(photo : Emmanuel Perrin)
(photo : Emmanuel Perrin)

Terre nourricière grâce à la domestication du Rhône, la Camargue est une terre d’élevage et de culture aux paysages hors du commun. Dotée d’un terroir singulier et méconnu, elle donne naissance à des vins dessinés à son image, tels les rosés gris de l’IGP Sable-de-Camargue et les rouges en IGP Bouches-du-Rhône Terre-de-Camargue et de l’IGP Méditerranée. Sixième et dernière étape de notre escapade en Camargue : le domaine Beaujeu.

Beaujeu respire la Camargue arlésienne. « Nous avons tout fait pour maintenir les équilibres en place depuis le début du siècle précédent, observe Pierre Cartier, que cinq générations ont précédé à la tête du domaine. En plus de la vigne, nous cultivons encore des céréales comme le riz, des luzernes et des fourrages de prairies naturelles. » De cette polyculture découlent des pratiques culturales propres à la région. Après les vendanges, les 27 hectares du domaine sont submergés avec l’eau du Rhône grâce au réseau de canaux utilisé pour inonder les rizières. Une technique qui permet de lutter contre les remontées de sel et qui isole les pieds de vigne des insectes et autres parasites. Après avoir replanté et restructuré le vignoble, au milieu des années 90, Pierre Cartier a mis l’accent sur la vente en bouteilles qui absorbe aujourd’hui la majeure partie de sa production.

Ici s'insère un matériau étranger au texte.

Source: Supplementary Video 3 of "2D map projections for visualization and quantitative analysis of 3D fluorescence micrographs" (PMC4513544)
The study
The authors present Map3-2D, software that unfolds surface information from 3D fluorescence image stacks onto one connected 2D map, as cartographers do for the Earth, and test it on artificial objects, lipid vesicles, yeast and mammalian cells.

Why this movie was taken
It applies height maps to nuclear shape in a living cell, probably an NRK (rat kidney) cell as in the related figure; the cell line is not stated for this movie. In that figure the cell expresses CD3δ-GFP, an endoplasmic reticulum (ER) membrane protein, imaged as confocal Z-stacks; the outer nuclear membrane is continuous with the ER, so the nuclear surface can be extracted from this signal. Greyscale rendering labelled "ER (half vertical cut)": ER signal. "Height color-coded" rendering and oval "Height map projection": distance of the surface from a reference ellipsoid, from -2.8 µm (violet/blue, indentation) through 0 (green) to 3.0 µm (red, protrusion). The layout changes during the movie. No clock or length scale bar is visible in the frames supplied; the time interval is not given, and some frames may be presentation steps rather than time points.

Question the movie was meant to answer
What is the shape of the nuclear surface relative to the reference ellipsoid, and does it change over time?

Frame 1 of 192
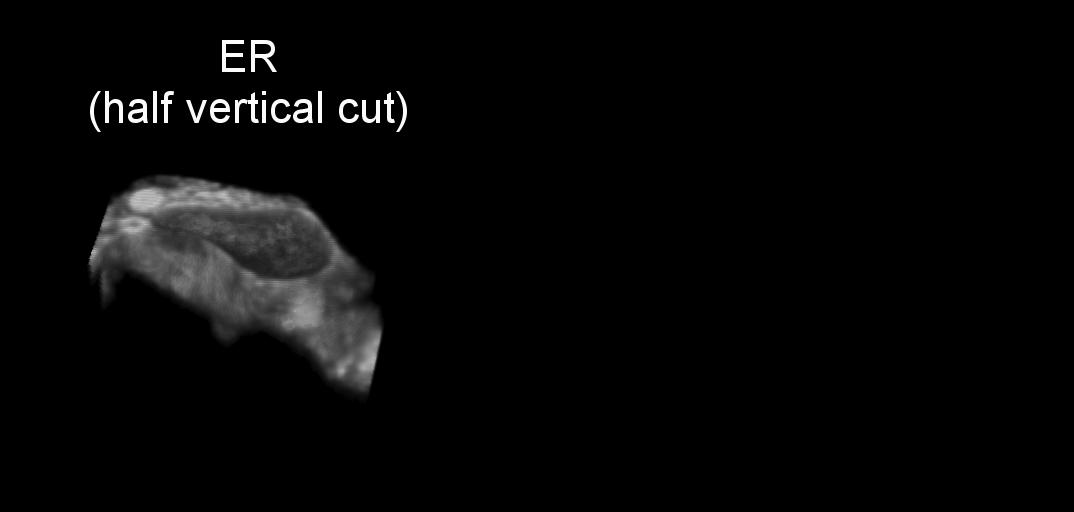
The nucleus of this living cell is intact and in interphase, and it is far from a smooth ellipsoid. In the cut volume it appears as a dark compartment enclosed by ER, because CD3δ-GFP, a membrane protein, labels the ER and the continuous outer nuclear membrane but is largely absent from the nuclear interior. The nucleus is thick and rounded at one end and tapers at the other, and its lower face bends inward beneath the tapered part, so the envelope already carries a broad concavity.

In other cells, nuclear shape reflects a balance: the lamina and chromatin resist deformation, while actin, microtubules and crowded organelles push or pull on the envelope, partly through LINC complexes. None of these is labelled here. The ER is dense around the nucleus, and two bright bodies, one solid and one ring-like, lie beside the tapered tip. They are probably local stacks or whorls of ER membrane, which overexpressed membrane proteins can induce, and whether they press on the nucleus cannot be told from one view.

The experiment will extract this envelope and measure its distance from a reference ellipsoid, asking where it is indented or protruding and whether that pattern is stable. A single frame shows shape but not dynamics.

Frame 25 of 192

Pour augmenter encore la voilure, le vigneron vient d’investir dans la construction d’un caveau ultramoderne : 120 mètres carrés de bâtiment écoconçu. Il abrite sa gamme de vins d’IGP Bouches-du-Rhône Terre de Camargue ainsi que son riz, blanc et rouge, qui bénéficie également de l’IGP Riz de Camargue, et toute une collection de produits du terroir. Les vins et les huiles d’olive du Mas de Gourgonnier, produits en appellation Les Baux-de-Provence, autre propriété de la famille Cartier, sont également proposés. À Beaujeu, le rouge du domaine, 100 % marselan (7 €), rond et gourmand, offre une trame de fruits rouges soulignée d’épices. Un cran au-dessus, la cuvée Vincent 2016 (8,20 €) issue du même cépage gagnera en souplesse d’ici un à deux ans. Le rosé Pauline 2017 (6,70 €), 100 % caladoc, est un bel exemple de ce que donne la couleur dans ce vignoble. Dominé par les fruits rouges, il s’arrondit au palais où il s’aiguise d’une belle fraîcheur. Il sera du plus bel effet sur un thon rouge de Méditerranée.